> _WHAT THE EXERCISE ASKS_: From the data below, give the number of lines holding the word "timing", with nothing else added.

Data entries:
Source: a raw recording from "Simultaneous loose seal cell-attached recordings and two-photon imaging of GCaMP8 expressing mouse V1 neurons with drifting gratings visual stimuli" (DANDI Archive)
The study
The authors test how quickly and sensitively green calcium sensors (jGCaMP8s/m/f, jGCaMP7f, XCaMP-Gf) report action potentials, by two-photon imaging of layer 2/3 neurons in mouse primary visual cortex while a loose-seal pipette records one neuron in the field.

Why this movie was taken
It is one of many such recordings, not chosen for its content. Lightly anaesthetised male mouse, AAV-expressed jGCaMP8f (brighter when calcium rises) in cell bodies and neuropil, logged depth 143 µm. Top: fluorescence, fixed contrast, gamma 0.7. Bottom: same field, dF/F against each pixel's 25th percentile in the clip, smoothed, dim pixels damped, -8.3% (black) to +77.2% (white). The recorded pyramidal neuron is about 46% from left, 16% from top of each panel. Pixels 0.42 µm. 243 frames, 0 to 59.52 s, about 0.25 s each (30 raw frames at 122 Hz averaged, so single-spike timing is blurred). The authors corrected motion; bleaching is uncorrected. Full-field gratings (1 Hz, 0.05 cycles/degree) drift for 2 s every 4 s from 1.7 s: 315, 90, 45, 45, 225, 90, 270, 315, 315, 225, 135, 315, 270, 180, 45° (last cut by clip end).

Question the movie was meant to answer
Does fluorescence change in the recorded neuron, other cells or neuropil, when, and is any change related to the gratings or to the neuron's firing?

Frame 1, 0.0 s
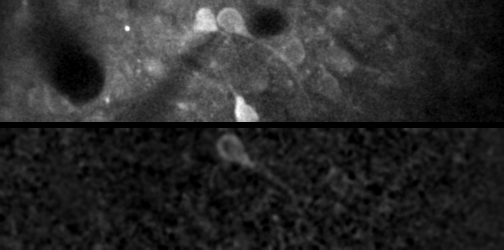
Layer 2/3 of mouse visual cortex is at work here: pyramidal neurons and other cells sit in a mesh of axons and dendrites, fed by blood vessels that appear as dark, unlabelled lumens. When a neuron spikes, voltage-gated channels admit calcium to its soma and dendrites. jGCaMP8f binds it and brightens, then dims as pumps and buffers clear the calcium. The gratings will test which cells respond to particular directions, while the pipette provides the spike record for one neuron.

Before any grating, that neuron is already firing: the pipette logs about seven spikes at 0.0 s. Its soma shows a modest dF/F rise, about 15%, as a ring around a darker centre, as expected if the sensor is mostly kept out of the nucleus. The rise continues into a tapering process, probably a dendrite, so it follows the cell's own shape. With no stimulus on, this burst is spontaneous.

The two brighter somata nearby show no matching rise. They are bright but near their baselines, so their brightness probably reflects heavy expression or high resting calcium. The neuropil shows only noise-like speckle, with no coordinated activity yet.

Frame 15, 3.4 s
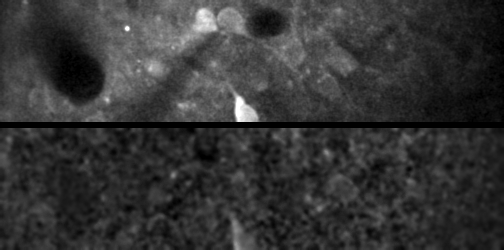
The recorded neuron completes one spontaneous burst and fires another before the first grating can act. Its calcium peaks at 0.2 s, with a mean somatic dF/F of about 36%, then falls to 11% by 0.5 s and to baseline by about 1.2 s. A second transient is already rising at 1.5 s, peaks near 26% in the soma and base of its process at 1.7 s, and has mostly cleared by 2.2 s. The pipette logs four spikes at 1.5 to 1.7 s. Because the rise starts before the 315° grating comes on at 1.7 s, this is not an onset response, and the cell does not stay active during the stimulus. A soma in the lower-left corner also flashes at 0.2 s, and a short neurite further right at 1.7 s, both without visual input.

Once the 315° grating runs, calcium rises in the bright neuron at the field's lower edge. By 2.2 s its soma and tapering process brighten together, and they stay raised, though unevenly, to 3.4 s. That timing fits visually driven spiking, but one presentation cannot separate it from spontaneous activity.

Surrounding neuropil climbs diffusely from about 2.0 s, probably visually driven axons and dendrites. One punctum flashes at 2.7 s, perhaps a bouton or spine.

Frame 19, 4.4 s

> _YOUR SOLUTION_: 2